Dzięki dołączeniu trzeciej polskiej skoczni do kalendarza Pucharu Świata, sezon nabierze dodatkowego prestiżu. PolSki turniej ma ambicje dorównać słynnemu Turniejowi Czterech Skoczni czy norweskiemu Raw Air. Konkursy odbędą się w dniach 13-20 stycznia, bezpośrednio po rywalizacji w TCS. Adam Małysz, prezes PZN, podkreśla, że głównym celem dla skoczków będą jednak Mistrzostwa Świata w lotach narciarskich, ale każdy z zawodników będzie walczył o dobre wyniki w różnych klasyfikacjach.
Polskie konkursy będą ważne nie tylko dla skoczków, ale także dla kibiców. Partnerstwo między Superbet a PZN przyniosło nowe możliwości dla fanów, a podczas zawodów planowane są liczne atrakcje i strefy kibica. Warto już dziś zarezerwować sobie czas w styczniu 2024 roku. Adam Małysz zaznacza, że oprócz nowego obiektu w Szczyrku, duże zamiany przeszła skocznia w Wiśle-Malince. PolSki turniej ma zwiększyć zainteresowanie kibiców, a styczniowy termin dla Wisły jest pozytywną informacją zarówno dla fanów, jak i organizatorów oraz zawodników.

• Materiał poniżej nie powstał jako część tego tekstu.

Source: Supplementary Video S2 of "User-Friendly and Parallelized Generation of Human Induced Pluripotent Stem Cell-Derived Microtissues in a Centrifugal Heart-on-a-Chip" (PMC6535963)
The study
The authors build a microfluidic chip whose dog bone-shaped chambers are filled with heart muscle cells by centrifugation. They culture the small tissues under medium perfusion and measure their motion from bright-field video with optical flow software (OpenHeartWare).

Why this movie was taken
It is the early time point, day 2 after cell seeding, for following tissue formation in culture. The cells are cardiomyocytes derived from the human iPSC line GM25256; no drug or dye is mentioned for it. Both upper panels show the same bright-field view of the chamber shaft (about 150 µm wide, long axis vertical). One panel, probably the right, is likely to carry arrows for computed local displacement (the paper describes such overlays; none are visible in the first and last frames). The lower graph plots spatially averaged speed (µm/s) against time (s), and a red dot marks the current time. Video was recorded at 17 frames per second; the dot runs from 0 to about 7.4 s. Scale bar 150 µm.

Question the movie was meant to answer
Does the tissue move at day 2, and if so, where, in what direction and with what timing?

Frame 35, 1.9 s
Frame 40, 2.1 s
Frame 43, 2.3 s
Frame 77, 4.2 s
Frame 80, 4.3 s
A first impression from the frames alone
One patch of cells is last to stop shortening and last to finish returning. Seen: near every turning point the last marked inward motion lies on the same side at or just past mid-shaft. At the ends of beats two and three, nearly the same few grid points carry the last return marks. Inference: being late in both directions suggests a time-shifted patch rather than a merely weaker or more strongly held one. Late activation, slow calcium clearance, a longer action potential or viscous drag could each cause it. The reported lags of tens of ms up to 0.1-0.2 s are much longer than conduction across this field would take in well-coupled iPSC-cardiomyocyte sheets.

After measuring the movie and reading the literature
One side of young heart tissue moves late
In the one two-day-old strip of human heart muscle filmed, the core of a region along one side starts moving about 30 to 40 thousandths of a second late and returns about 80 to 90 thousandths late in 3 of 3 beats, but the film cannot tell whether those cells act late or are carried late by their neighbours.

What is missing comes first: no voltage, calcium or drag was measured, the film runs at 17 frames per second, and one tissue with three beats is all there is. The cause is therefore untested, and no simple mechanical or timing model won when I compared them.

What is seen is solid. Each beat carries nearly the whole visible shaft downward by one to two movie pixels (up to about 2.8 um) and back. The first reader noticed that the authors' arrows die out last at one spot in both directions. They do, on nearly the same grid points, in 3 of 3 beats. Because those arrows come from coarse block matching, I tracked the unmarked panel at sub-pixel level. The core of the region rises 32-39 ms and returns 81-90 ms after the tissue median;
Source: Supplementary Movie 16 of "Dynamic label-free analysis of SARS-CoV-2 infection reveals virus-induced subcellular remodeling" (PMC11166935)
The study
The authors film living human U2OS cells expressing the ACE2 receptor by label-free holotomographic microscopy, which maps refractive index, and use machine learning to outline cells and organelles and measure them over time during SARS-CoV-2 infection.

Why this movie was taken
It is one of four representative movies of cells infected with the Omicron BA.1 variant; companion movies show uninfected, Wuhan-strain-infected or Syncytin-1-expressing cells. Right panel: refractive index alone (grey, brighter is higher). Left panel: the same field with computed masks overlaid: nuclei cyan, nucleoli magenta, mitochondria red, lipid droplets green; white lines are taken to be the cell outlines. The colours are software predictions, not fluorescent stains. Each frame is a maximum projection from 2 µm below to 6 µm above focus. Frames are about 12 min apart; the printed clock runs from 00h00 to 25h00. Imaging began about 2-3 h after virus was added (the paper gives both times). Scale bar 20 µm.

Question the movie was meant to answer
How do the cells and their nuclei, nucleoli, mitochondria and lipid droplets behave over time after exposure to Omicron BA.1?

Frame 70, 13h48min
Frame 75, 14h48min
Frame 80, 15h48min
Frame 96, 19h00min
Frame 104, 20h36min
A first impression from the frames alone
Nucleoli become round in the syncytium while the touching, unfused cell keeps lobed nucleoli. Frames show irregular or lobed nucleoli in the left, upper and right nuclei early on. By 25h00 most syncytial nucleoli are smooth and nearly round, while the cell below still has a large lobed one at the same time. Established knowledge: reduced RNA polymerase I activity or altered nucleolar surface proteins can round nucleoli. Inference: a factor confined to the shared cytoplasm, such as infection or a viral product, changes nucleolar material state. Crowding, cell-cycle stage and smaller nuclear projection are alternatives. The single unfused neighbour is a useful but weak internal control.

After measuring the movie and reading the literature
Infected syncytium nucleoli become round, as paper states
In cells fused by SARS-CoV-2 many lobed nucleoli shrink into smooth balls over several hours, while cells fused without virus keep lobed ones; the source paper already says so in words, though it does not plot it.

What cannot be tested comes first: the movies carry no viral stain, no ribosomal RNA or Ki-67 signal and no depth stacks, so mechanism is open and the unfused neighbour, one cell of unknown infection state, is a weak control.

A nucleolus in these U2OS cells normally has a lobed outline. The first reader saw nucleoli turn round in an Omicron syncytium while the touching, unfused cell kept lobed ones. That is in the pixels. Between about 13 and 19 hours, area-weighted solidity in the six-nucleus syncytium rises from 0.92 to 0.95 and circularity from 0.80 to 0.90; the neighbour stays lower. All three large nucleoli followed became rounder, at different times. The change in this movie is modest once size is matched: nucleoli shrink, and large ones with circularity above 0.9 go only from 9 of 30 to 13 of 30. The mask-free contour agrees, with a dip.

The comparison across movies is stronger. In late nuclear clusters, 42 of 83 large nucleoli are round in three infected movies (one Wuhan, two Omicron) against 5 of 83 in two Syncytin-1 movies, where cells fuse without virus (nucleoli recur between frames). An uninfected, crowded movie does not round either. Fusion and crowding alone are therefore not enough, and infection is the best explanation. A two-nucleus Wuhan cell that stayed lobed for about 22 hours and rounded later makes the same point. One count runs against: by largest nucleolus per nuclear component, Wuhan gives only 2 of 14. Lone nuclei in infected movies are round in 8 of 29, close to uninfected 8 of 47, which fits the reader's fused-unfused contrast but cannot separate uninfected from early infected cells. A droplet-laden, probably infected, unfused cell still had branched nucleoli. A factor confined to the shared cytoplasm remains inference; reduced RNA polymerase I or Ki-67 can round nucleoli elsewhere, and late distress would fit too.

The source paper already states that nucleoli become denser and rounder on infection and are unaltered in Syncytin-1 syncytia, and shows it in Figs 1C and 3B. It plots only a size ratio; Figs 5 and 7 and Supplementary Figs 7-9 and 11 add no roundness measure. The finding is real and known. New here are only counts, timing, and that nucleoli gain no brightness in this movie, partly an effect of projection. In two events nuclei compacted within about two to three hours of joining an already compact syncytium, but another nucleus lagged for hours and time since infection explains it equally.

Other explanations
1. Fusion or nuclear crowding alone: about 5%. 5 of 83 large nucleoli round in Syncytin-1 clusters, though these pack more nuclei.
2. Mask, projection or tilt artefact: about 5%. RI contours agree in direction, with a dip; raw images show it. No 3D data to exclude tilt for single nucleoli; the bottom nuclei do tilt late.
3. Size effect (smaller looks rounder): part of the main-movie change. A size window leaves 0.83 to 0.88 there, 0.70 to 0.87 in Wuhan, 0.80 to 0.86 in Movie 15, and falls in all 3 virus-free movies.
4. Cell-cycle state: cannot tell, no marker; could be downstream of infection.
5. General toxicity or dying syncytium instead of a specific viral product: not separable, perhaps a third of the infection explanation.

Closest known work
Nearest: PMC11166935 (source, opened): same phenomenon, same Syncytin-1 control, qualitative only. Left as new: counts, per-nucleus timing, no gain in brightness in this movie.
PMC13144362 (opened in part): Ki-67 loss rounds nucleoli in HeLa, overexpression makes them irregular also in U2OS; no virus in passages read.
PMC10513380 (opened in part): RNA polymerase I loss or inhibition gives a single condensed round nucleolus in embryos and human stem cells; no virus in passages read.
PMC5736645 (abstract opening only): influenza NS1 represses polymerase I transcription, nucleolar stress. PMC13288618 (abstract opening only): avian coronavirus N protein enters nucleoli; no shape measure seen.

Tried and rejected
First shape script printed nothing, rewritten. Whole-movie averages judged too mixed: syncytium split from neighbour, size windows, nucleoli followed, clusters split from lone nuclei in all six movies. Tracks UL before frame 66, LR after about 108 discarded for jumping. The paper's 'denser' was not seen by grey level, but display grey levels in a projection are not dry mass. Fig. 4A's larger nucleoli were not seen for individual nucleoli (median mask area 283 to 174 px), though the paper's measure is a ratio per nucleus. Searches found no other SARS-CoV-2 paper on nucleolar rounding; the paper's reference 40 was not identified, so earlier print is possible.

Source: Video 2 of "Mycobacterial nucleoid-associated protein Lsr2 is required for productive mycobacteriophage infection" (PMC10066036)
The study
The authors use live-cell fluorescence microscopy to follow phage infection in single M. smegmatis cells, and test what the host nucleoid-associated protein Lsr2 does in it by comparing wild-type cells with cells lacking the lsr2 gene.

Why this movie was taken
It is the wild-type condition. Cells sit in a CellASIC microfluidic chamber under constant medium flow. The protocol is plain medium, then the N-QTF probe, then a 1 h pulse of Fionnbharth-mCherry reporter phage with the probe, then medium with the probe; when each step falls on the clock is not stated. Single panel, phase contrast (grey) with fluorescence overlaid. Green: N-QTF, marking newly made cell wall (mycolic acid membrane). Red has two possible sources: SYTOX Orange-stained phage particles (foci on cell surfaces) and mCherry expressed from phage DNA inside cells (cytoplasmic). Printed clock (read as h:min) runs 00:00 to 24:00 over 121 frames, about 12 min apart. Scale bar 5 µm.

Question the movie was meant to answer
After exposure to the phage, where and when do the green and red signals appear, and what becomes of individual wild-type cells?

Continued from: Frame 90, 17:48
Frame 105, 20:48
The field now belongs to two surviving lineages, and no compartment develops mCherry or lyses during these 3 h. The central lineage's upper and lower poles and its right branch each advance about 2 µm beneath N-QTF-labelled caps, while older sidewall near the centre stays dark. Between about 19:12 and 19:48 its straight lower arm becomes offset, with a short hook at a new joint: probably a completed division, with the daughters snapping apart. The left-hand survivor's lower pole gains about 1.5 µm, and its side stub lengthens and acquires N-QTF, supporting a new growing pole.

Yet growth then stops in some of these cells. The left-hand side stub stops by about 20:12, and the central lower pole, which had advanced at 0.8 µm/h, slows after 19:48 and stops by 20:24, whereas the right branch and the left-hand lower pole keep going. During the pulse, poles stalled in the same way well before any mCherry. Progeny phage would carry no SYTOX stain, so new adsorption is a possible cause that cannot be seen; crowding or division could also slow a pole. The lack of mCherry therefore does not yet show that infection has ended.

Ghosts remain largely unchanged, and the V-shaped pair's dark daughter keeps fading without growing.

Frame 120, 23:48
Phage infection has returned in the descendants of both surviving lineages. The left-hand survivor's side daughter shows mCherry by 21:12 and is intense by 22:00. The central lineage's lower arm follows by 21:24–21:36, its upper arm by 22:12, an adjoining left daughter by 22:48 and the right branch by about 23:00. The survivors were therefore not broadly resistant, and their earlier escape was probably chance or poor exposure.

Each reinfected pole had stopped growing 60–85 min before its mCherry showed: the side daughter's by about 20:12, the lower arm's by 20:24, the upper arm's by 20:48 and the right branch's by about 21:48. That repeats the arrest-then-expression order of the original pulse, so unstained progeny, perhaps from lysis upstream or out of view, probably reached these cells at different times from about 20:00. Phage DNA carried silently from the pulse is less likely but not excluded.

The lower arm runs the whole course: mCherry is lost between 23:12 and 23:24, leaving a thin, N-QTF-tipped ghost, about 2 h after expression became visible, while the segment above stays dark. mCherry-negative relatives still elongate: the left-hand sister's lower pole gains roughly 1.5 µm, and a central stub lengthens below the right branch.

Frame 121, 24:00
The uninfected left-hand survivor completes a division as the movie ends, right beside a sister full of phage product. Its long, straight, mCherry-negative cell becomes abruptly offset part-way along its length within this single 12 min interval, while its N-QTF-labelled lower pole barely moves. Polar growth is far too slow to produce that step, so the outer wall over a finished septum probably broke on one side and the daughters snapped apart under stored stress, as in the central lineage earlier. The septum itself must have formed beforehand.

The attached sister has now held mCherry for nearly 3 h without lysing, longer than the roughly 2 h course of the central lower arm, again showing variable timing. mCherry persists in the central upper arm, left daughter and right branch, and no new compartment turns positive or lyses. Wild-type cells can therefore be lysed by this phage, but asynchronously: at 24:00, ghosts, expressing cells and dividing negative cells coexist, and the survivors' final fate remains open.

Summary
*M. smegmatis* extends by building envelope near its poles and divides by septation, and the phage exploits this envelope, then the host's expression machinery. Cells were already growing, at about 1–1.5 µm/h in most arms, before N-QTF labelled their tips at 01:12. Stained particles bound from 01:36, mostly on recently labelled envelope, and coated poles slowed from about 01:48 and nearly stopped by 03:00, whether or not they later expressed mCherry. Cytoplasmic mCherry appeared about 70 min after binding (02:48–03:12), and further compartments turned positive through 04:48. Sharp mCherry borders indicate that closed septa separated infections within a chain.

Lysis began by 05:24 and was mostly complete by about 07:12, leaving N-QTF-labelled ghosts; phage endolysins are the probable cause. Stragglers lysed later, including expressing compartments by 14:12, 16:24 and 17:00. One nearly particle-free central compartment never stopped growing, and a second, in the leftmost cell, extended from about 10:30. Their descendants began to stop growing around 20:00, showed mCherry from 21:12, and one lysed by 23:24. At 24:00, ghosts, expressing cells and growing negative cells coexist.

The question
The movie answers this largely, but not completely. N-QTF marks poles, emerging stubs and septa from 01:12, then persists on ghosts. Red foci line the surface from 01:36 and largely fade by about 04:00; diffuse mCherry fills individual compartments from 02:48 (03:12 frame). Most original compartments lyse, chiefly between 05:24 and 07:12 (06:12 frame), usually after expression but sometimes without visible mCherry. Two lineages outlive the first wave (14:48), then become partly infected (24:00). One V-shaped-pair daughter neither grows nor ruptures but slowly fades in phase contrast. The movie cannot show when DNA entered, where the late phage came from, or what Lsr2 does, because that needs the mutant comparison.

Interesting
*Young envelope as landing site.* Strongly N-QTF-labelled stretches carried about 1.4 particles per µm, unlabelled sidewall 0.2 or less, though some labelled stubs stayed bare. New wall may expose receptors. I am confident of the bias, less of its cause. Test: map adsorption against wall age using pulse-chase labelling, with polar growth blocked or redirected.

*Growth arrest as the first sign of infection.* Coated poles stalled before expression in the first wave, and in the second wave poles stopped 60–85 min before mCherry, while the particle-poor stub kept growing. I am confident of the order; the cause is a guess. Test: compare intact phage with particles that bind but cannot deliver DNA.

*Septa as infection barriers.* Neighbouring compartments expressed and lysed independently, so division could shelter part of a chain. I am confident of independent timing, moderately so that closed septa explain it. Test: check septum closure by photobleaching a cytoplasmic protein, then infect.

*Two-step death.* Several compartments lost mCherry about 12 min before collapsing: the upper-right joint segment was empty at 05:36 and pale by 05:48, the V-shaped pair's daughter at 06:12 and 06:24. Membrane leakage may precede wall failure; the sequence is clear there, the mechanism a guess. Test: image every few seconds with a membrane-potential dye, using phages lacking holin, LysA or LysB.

Ten sezon będzie także okazją do obserwacji formy polskich skoczków, w tym Kamila Stocha. Piotr Żyła, który w poprzednim sezonie osiągnął imponujące wyniki pomimo 36 lat na karku, już jest porówny do legendarnego Noriakiego Kasai. Adam Małysz jest przekonany, że Żyła jest jednym z niewielu zawodników, którzy mogą myśleć o bardzo długiej karierze w skokach narciarskich.
Kto jest faworytem tego sezonu? Dominacja kwartetu Granerud, Kraft, Lanisek, Kubacki może być kontynuowana, ale zawsze istnieje szansa, że nowi zawodnicy dołączą do światowej czołówki. Adam Małysz wskazuje na potencjalnych pretendentów do sukcesów, takich jak Niemiec Andreas Wellinger czy Austriak Daniel Tschofenig.
Początek sezonu w Kuusamo przyniesie więcej odpowiedzi na pytania o formę poszczególnych zawodników, ale jedno jest pewne – kibice mogą spodziewać się emocjonującego sezonu pełnego niespodzianek i wspaniałych skoków.
Po skokach kwalifikacyjnych w Kuusamo okazało się, że polskie „orły” nie latają jeszcze tak jak nas do tego przyzwyczaili. Może w konkursach będzie lepiej.